Police occupy Rio’s Complexo do Alemão (Agência Brasil, CC BY 3.0 BR)
However, research in countries as diverse as Brazil, Colombia, Mexico, and Jamaica also suggests that police-criminal relationships at the urban margins are more complicated than this overview implies. Rather than being characterised solely by conflict, governance of such spaces involves complex cycles of negotiation between armed actors. In these negotiations, corrupt payments and more indirect forms of mutual tolerance are used alongside the use of force as bargaining chips. These cycles are shaped by various factors, including the shifting dynamics of illegal markets, criminal organisation, and policing tactics.
“Pacifying” Rio de Janeiro
Rio de Janeiro offers an interesting case of shifts in police-criminal relationships in the region. Since the 1980s it has seen endemic conflict between rival drug-trafficking groups and police for territorial control of many of the city’s favelas. The violence and inefficiency of traditional policing tactics, based on mobile capture-or-kill operations, eventually led to proposals for a new approach. Beginning in 2008, the Pacifying Police Units (UPP) programme was rolled out across many of the city’s favelas, with the aim of establishing a permanent police presence in these areas.
Adapting principles of “proximity policing” to the specificities of the Rio context, the programme was rhetorically constructed around the notion of reasserting state control over favelas. Early empirical studies of the UPPs emphasised both their positive and negative effects.

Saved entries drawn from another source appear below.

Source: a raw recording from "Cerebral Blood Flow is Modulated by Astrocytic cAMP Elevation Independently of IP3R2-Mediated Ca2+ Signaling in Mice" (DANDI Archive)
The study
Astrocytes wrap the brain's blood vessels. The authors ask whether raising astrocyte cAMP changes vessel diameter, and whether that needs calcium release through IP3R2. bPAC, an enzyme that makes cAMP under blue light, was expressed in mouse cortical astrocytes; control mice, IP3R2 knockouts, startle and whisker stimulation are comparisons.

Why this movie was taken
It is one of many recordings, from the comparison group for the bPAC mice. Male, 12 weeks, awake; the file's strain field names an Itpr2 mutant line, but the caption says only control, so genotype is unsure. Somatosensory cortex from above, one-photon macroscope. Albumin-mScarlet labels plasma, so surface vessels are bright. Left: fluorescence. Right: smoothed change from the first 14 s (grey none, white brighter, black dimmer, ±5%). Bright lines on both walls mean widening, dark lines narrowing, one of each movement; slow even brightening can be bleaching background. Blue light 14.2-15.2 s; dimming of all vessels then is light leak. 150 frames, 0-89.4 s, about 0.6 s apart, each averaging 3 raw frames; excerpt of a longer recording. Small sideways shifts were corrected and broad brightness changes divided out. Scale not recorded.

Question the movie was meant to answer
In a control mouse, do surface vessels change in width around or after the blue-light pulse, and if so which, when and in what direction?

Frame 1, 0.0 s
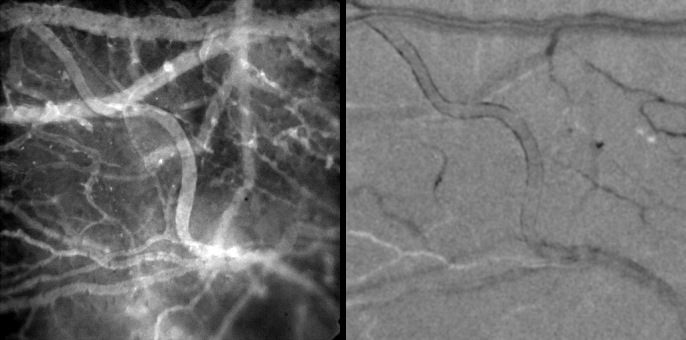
The pial vessels on the surface of an awake mouse's somatosensory cortex appear here through albumin-mScarlet in their plasma; the smooth muscle around them and the astrocytes beneath are not labelled. The smooth, even-calibre vessel winding across the broader trunks is probably a pial artery, and the wide, mottled trunks, fed by tapering tributaries, are probably veins. Arterial smooth muscle sets calibre: calcium and myosin activity contract it, while signals from neurons, endothelium and astrocytes can relax it. In awake animals, arteries also widen and narrow spontaneously (vasomotion) and with arousal or movement.

The study uses bPAC to raise astrocyte cAMP with blue light. This comparison animal, whose genotype is uncertain, tests whether the light pulse at 14.2 s, or spontaneous activity, changes width without that intended drive.

At the start the artery is slightly narrower than its own average over the first 14 s, since dark lines run along both walls for much of its length. Thin branches toward the opposite side of the field are dark too, consistent with lower calibre or plasma signal. The lower branches include a bright strand, so the network is not uniform. Vessel tone is therefore probably already fluctuating before any light arrives.

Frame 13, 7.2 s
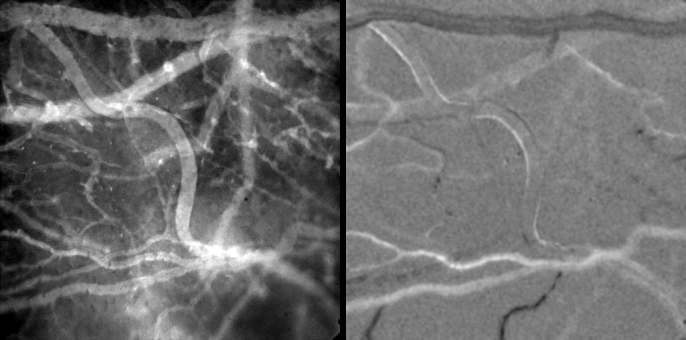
The pial artery widens by about 6% before any blue light arrives, so its tone varies without the stimulus. The narrowing at the start is gone by 1.2 s, calibre stays near its average until almost 5 s, and by 6 s both walls brighten along much of the winding segment. Partial smooth-muscle relaxation, from vasomotion or an arousal change, would fit; neither muscle calcium nor behaviour is shown. At 7.2 s one wall dominates and the brighter side switches along the vessel, yet calibre is still about 5% above average and the tissue alongside has hardly moved. The artery is therefore still dilated, with one wall moving out more than the other.

The broad veins and thin branches behave differently: their whole lumens flip between dim and bright within about a second. The lower trunks are dim at 6 s and bright at 7.2 s, while a branch below them does the reverse. Passing red cells probably displace labelled plasma and absorb light, so the dark branches in the first note need not have been narrower.

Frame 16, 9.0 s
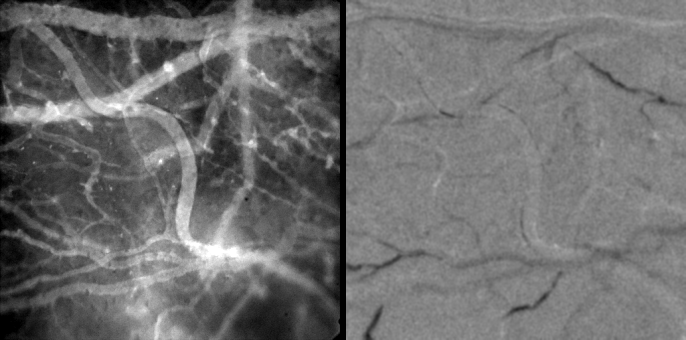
The artery's slight widening fades before any blue light arrives, so its calibre returns close to its own average. At 7.8 s the upper segment still has brightened walls. By 9.0 s these are almost gone, leaving only short dark lines at the bend and near the lower end, some opposite faint brightening, which fits a small displacement better than narrowing. Smooth-muscle tone probably recovered within about 3 s, as brief vasomotion or an arousal change would allow.

The veins keep changing in plasma content rather than calibre. The lower trunk goes from bright to slightly dim, and the thin branch opposite the artery's bend goes from bright at 7.8 s to dark at 9.0 s. The uppermost vein now carries a bright lane beside a dim one, probably tributary streams of differing red-cell content flowing side by side, though displacement could add to this. Two branches below the lower trunk stay dark throughout, so not every branch flips within a second, as I implied; slow or red-cell-packed flow is a possible reason.

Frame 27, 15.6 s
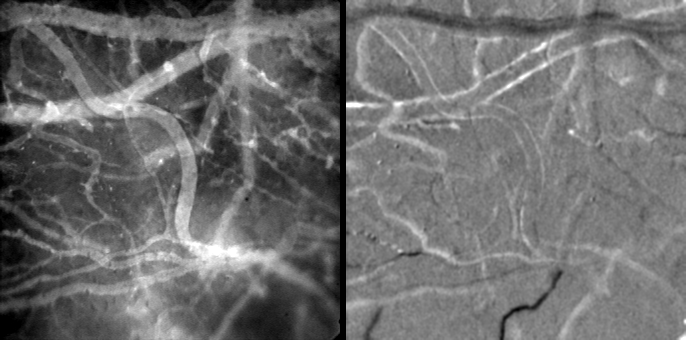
The artery contracts and starts to relax before the pulse, then overshoots its baseline just after it. At 11.4 s one wall is bright and the other dark at near-average calibre, mostly displacement, but by 13.2 s both walls are dark and the upper segment is almost 9% narrower, so smooth muscle has probably contracted spontaneously. Calibre is already recovering at 13.8 s, before the light, and climbs to about 6% above average at 15.6 s. This widening may therefore be the next upswing of the same fluctuation.

The broad oblique trunk behaves differently. Still at baseline at 14.4 s, it widens by 2-3% at 15.0 s and by roughly 4-9% at 15.6 s, well beyond its earlier swings of 2-3%. This change starts with the pulse. Relaxation of its wall, or passive distension if the light startled the mouse and raised pressure, could explain it; defocus alone would blur the edges without moving them apart this much. Behaviour is not recorded.

Plasma content still alternates: the uppermost vein goes from bright at 13.2 s to dark. The larger branch below the lower trunk clears mostly by 11.4 s and is dark again at 15.6 s, so its persistent darkness noted earlier was temporary.

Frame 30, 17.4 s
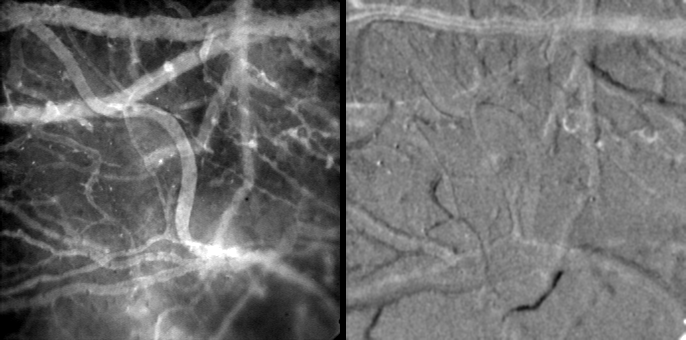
The widening seen just after the pulse does not last in either vessel. The winding artery is still about 5% wide at 16.2 s, then back near baseline by 16.8-17.4 s. The oblique trunk subsides over the same interval, leaving under 1% at 17.4 s, about 2 s after the light ended. The two need not share a cause: the artery was already relaxing before the light, whereas the trunk began to widen with it. A brief light-linked or startle-linked relaxation or pressure rise would fit the trunk; neither shows a sustained response to light.

I called the oblique trunk a vein, but its lumen stays steady while the veins flicker, so it may be an artery. Against that, its walls followed the winding artery's swings before the pulse only weakly, so its type is uncertain.

Plasma content still varies elsewhere. The uppermost vein turns from dim to bright by 16.2 s. A thin vessel crossing the oblique trunk brightens sharply at 16.2-16.8 s and clears by 17.4 s, probably as a plasma-rich, red-cell-poor stretch passes. Opposite the artery's bend, a tributary darkens at 17.4 s, as red-cell-rich blood would cause.

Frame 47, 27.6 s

On one hand, there was a notable fall in violence in areas with pacification units, and many residents reported that drug dealing and weapons had become less visible. On the other, there were widespread reports of repressive tactics being used against residents, including stop-and-search, curfews, and even bans on social events. Both the positive and negative aspects seemed to suggest that the “state”, in the form of authoritarian policing practices, had deepened its presence in these favelas.
A military operation enters Rocinha in Rio (Fernando Frasão/Agência Brasil, CC BY 2.5)
The View from the Favela
In 2013, I conducted eight months of fieldwork in Tuiuti favela in Rio’s North Zone, beginning a little over a year after it had been pacified in late 2011. During interviews with a variety of residents, I heard some accounts that echoed reports of aggressive policing widely found in the academic literature. However, this kind of research has tended to exaggerate the extent to which “state control” had been imposed. Instead, the UPP’s presence appeared to be rather limited and to rely on localised forms of negotiation with the Comando Vermelho drug-trafficking faction, which remained active in Tuiuti.
Some residents reported feeling less secure since the arrival of the UPP. However, in most cases this was not primarily because they feared police violence, but rather because they felt the UPP had undermined the previous order overseen by traffickers without establishing an effective replacement.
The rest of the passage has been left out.